5. Synthesis
After the visual, audible, and audiovisual elements to be included are identified in the optimization step, visual and audiovisual elements are ordered in the reading order. Audible elements are added in the time intervals occupied only by visual elements. Visual information is rendered to create animations such as page flipping, pan, and zoom to certain locations on a page and the audible information is synthesized into audio clips.
6. Implementation User Feedback
The optimization routine outputs an actions file which contains all the information needed by the synthesis step, such as the names of the document images to be included in the MMNail, visual animations to be performed (type, coordinates, and duration), and audible document elements to be synthesized. Visual animations are implemented in Flash using ActionScript 2.0. Speech synthesis is implemented using the AT&T Natural Voices Text-to-Speech SDK. After obtaining visual and audio streams, synchronization is performed using Action Script to obtain a playable MMNail.

Figure 3. Interface for (a) document browsing and (b) document viewing.
A document browser interface that displays the thumbnail of the each document is shown in Figure 3.a. The interface is implemented in Flash 6.0, and is compatible with Windows and Macintosh operating systems and PDAs running the Pocket PC OS. When a user selects a document thumbnail in order to view the MMNail representation, automated navigation is activated in the interface given in Figure 3.b. The user has control over playback with the "control bar", which he can use to start, stop, go backward and forward in the MMNail timeline.
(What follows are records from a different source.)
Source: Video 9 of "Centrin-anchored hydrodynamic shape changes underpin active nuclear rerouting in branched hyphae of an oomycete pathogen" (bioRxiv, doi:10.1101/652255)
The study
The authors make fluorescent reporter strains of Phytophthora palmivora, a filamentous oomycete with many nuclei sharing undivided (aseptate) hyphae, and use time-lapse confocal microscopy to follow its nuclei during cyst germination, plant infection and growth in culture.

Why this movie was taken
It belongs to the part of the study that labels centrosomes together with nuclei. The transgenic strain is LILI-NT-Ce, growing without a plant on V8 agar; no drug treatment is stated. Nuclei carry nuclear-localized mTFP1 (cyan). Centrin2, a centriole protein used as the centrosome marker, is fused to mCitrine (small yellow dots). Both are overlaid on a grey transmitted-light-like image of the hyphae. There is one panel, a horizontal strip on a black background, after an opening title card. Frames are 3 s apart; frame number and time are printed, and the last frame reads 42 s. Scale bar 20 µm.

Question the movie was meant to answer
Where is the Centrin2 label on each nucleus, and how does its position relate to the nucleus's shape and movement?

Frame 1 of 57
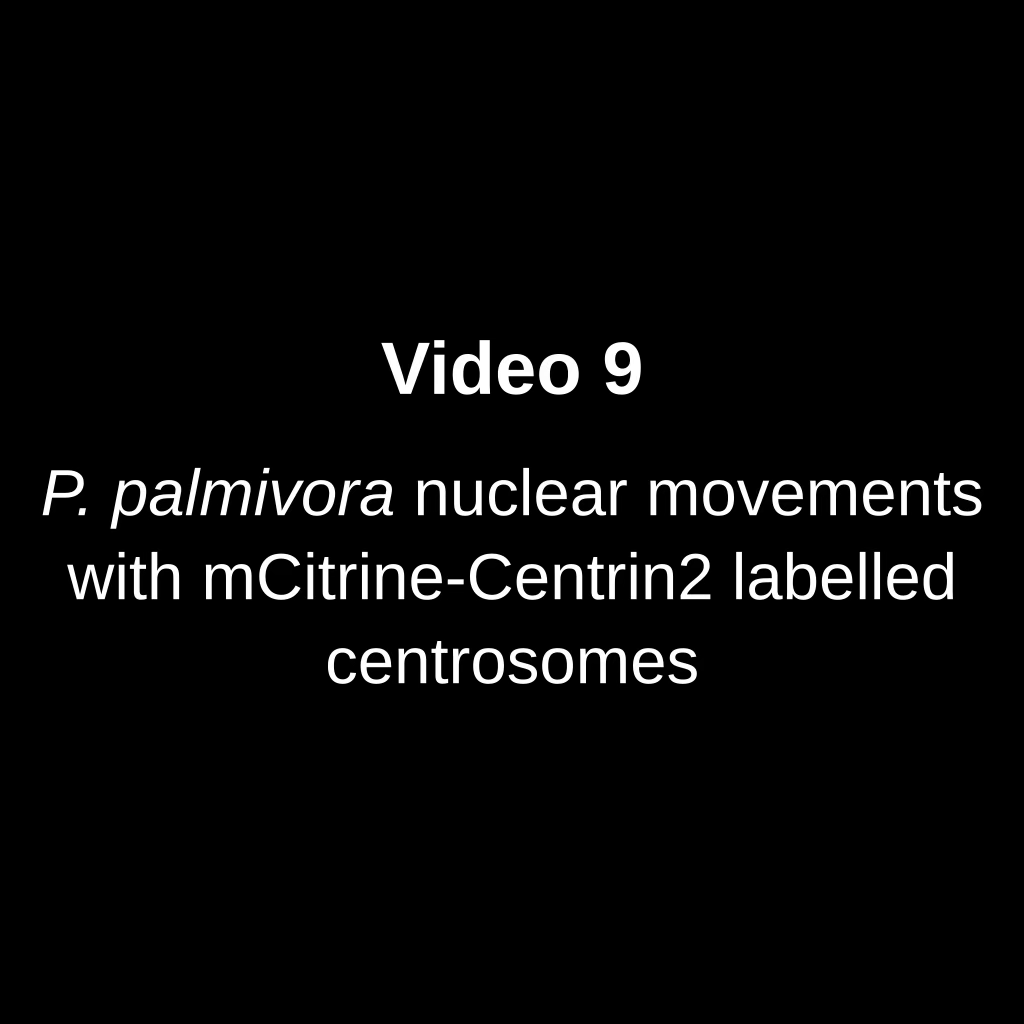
Phytophthora palmivora grows as hyphae, tubes that extend at their tips and are not divided by cross-walls, so many nuclei share one continuous cytoplasm. As the tip advances, nuclei have to be distributed along the tube, and they can be carried by bulk cytoplasmic flow, pulled or pushed by microtubules and their motors, or moved by actin-based forces. Most true fungi organise microtubules from spindle pole bodies, but oomycetes keep centrioles (listed for Phytophthora infestans in PMC3038932). Centrin2 is a centriole protein, so mCitrine-Centrin2 should mark the microtubule-organising site beside each nucleus, while nuclear-localized mTFP1 fills each nucleus and reveals its outline.

Together the two markers test how force reaches the nucleus. If microtubules tow the nucleus through the centrosome, the nucleus should taper toward the Centrin2 dot and the dot should lead. If they hold it back against a flow, it should still taper toward the dot, but the dot should trail. If nuclei simply drift with the cytoplasm, the dot's position should bear little relation to direction. Three-second sampling suits rapid movement and shape change, but 42 s is too short to follow a division cycle.

Only the title card is present, so no hypha, nucleus or centrosome can be assessed yet, and the starting state of the system remains unknown.

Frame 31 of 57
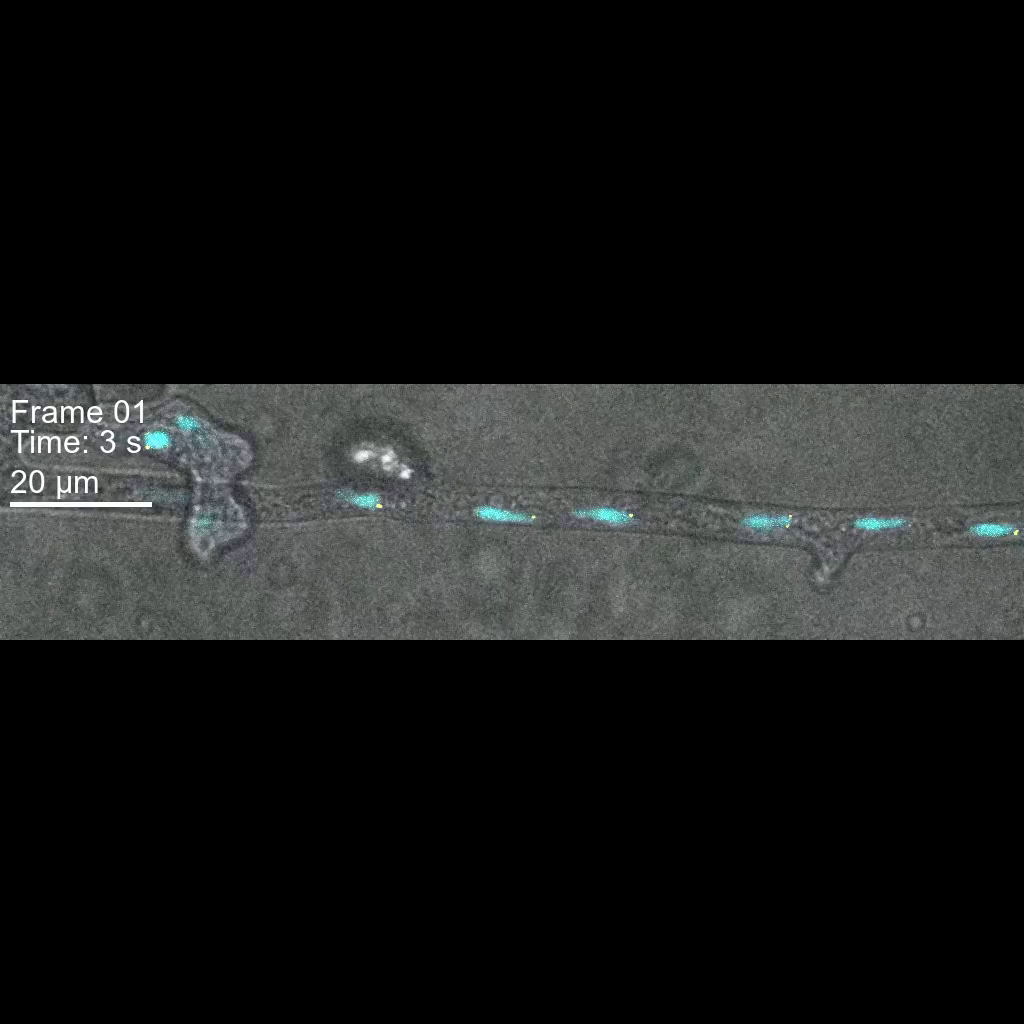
The nuclei in this hypha share one polarity: six spindle-shaped nuclei, each about 5-9 µm long, lie in single file along the tube, and each has Centrin2 at or just beyond the same end, though the fifth dot is faint. Drift alone would not obviously align the centrosomes like this, so an oriented pull, probably by microtubule motors acting through the centrosome, is a good candidate. Flow could also line nuclei up if the centrosome and its microtubules catch the current.

Shape gives mixed support. The second nucleus narrows into its Centrin2 dot, as expected if force enters there, but the third is broad near its dot and draws out a thin tail at the opposite end, where no centrosome is seen. The fourth seems to carry two close dots, possibly a centriole pair or duplicated centrosomes. In the irregular swollen structure beside the hypha, a rounder nucleus has Centrin2 at its edge, so attachment does not require elongation.

This is the first time point, so neither movement nor the direction of the tip is known.

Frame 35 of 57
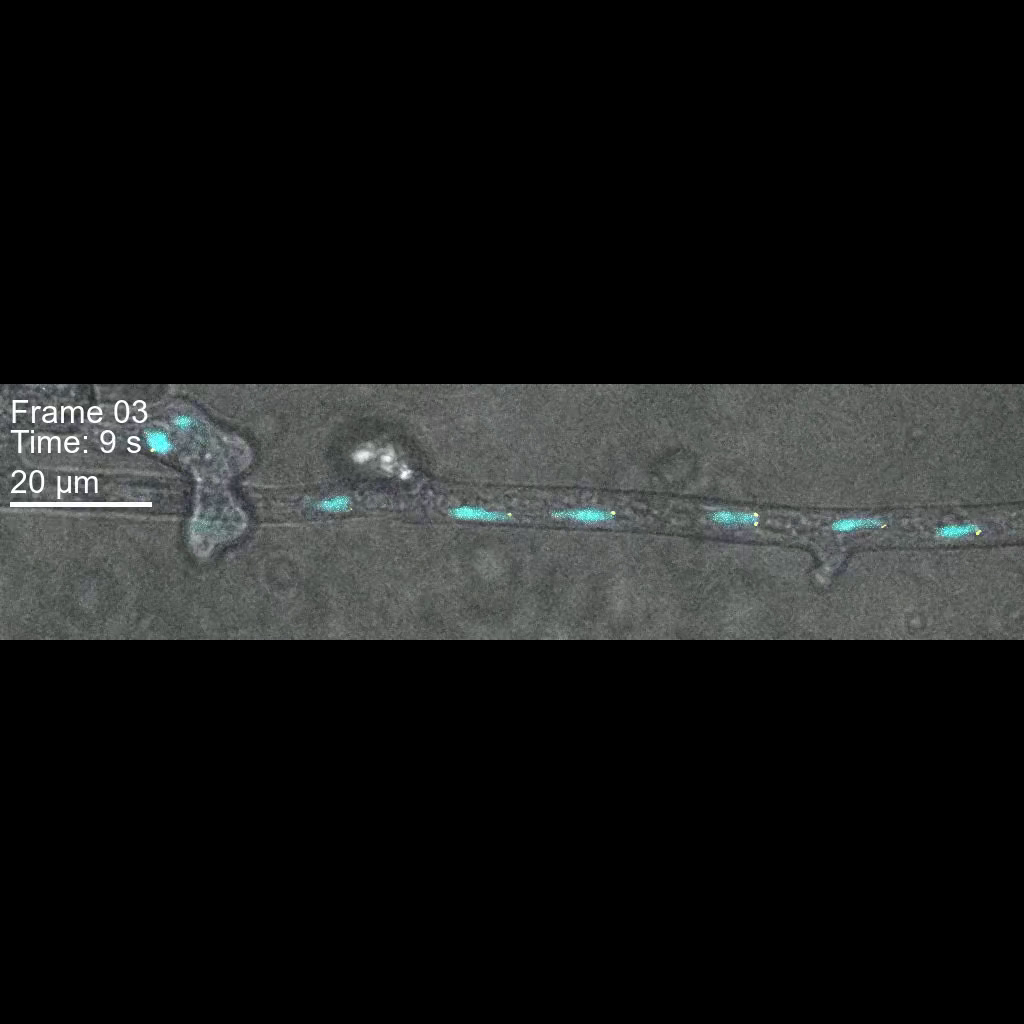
The nuclei are travelling with their centrosomes at the rear, in a cytoplasm that streams the same way. All six move along the hypha toward the swollen structure, away from their Centrin2 ends, by about 3-5 µm in 6 s (roughly 0.5-0.85 µm/s), while the hyphal wall and side branch stay put. Granules in the cytoplasm between them move in the same direction at about 0.7 µm/s in mid-hypha, so bulk flow can account for most of this transport. The centrosome is therefore not towing the nucleus forward. Its microtubules could still act backward against the stream, as a drag or tether; a motor pulling elsewhere on the envelope is also possible.

The fifth nucleus fits a rear load: its bulk leads and a narrow neck stretches back to Centrin2. The third nucleus's thin tail points forward, so rear load does not explain every shape. Speeds differ nearly twofold across the row and the spacing shifts, so the nuclei are not locked into one rigid stream. The fourth keeps two dots, and the nuclei in the swollen structure barely move.

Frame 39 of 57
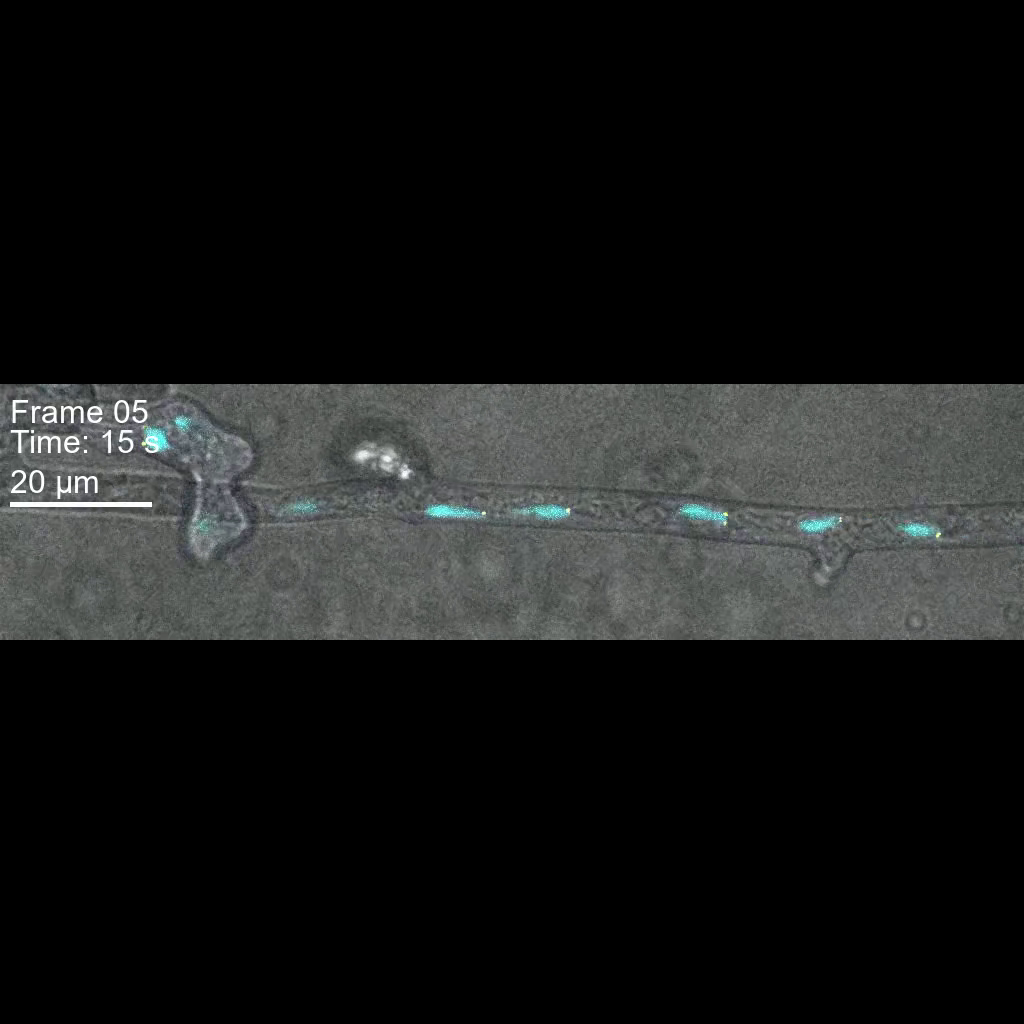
The nuclei keep streaming the same way, centrosomes still at the rear where they can be seen, by about 3.5-6 µm in 6 s (roughly 0.6-1 µm/s), with cytoplasmic granules between them moving alongside at about 0.9 µm/s. The most telling change is in the fifth nucleus: its neck has shortened as the Centrin2 end caught up with the leading end, taking the nucleus from about 7.5 to 6 µm, mostly in the first 3 s. Over that step its Centrin2 end advances about 3.5 µm, somewhat faster than the stream, so the rear attachment is not a fixed anchor and flow alone does not explain the catch-up. Probably the stretched nucleus recoils when an intermittent drag drops; microtubules from the centrosome catching and slipping could do this.

The third nucleus also shortens and gains on the slower second, while the fourth lags behind. Such individual rates suggest that shared flow is modified by local drag or motors on each nucleus. The fourth keeps two dots about 1.4 µm apart, and the fifth and sixth also show what look like close pairs; centriole pairs and duplicated centrosomes both remain possible. The first nucleus has dimmed, probably by leaving focus, and its centrosome cannot be followed.

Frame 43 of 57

We performed a preliminary user study with nine participants in order to understand the usefulness of Multimedia Thumbnails. The users first browsed some documents on a PDA-size display with limited manual navigation. Then they were asked to watch the MMNail clips created for another set of documents. Later users were interviewed on the usefulness of MMNails, particularly the communication of information through both audio and visual channels. They were also asked to give a score between 1 (not useful) and 10 (very useful) to each communication channel. Users give an average score of 7.2 (σ=3.6) and 7.1 (σ=2.7) to the usefulness of visual and audio channels, respectively. They generally liked the fact that zooming in and page flipping operations are automatically performed. Nevertheless, they asked for more control over the playback speed of MMNails. In terms of visual animations, some users pointed out that they sometimes felt that they were lost in the document. They suggested that page flipping operations could be animated explicitly. Additional user comments pointed out that usefulness of the audio depends on the quality of the synthesized speech. Particularly for very short audio segments, such as keywords, understanding the audio content was considered to be difficult. Moreover, some text such as author's names, were incorrectly synthesized in most cases, which caused distraction to the users. They suggested that such text could be just displayed visually without the audio channel. On the other hand, the users found the use of audio channel for figure captions very useful (average score=8.9).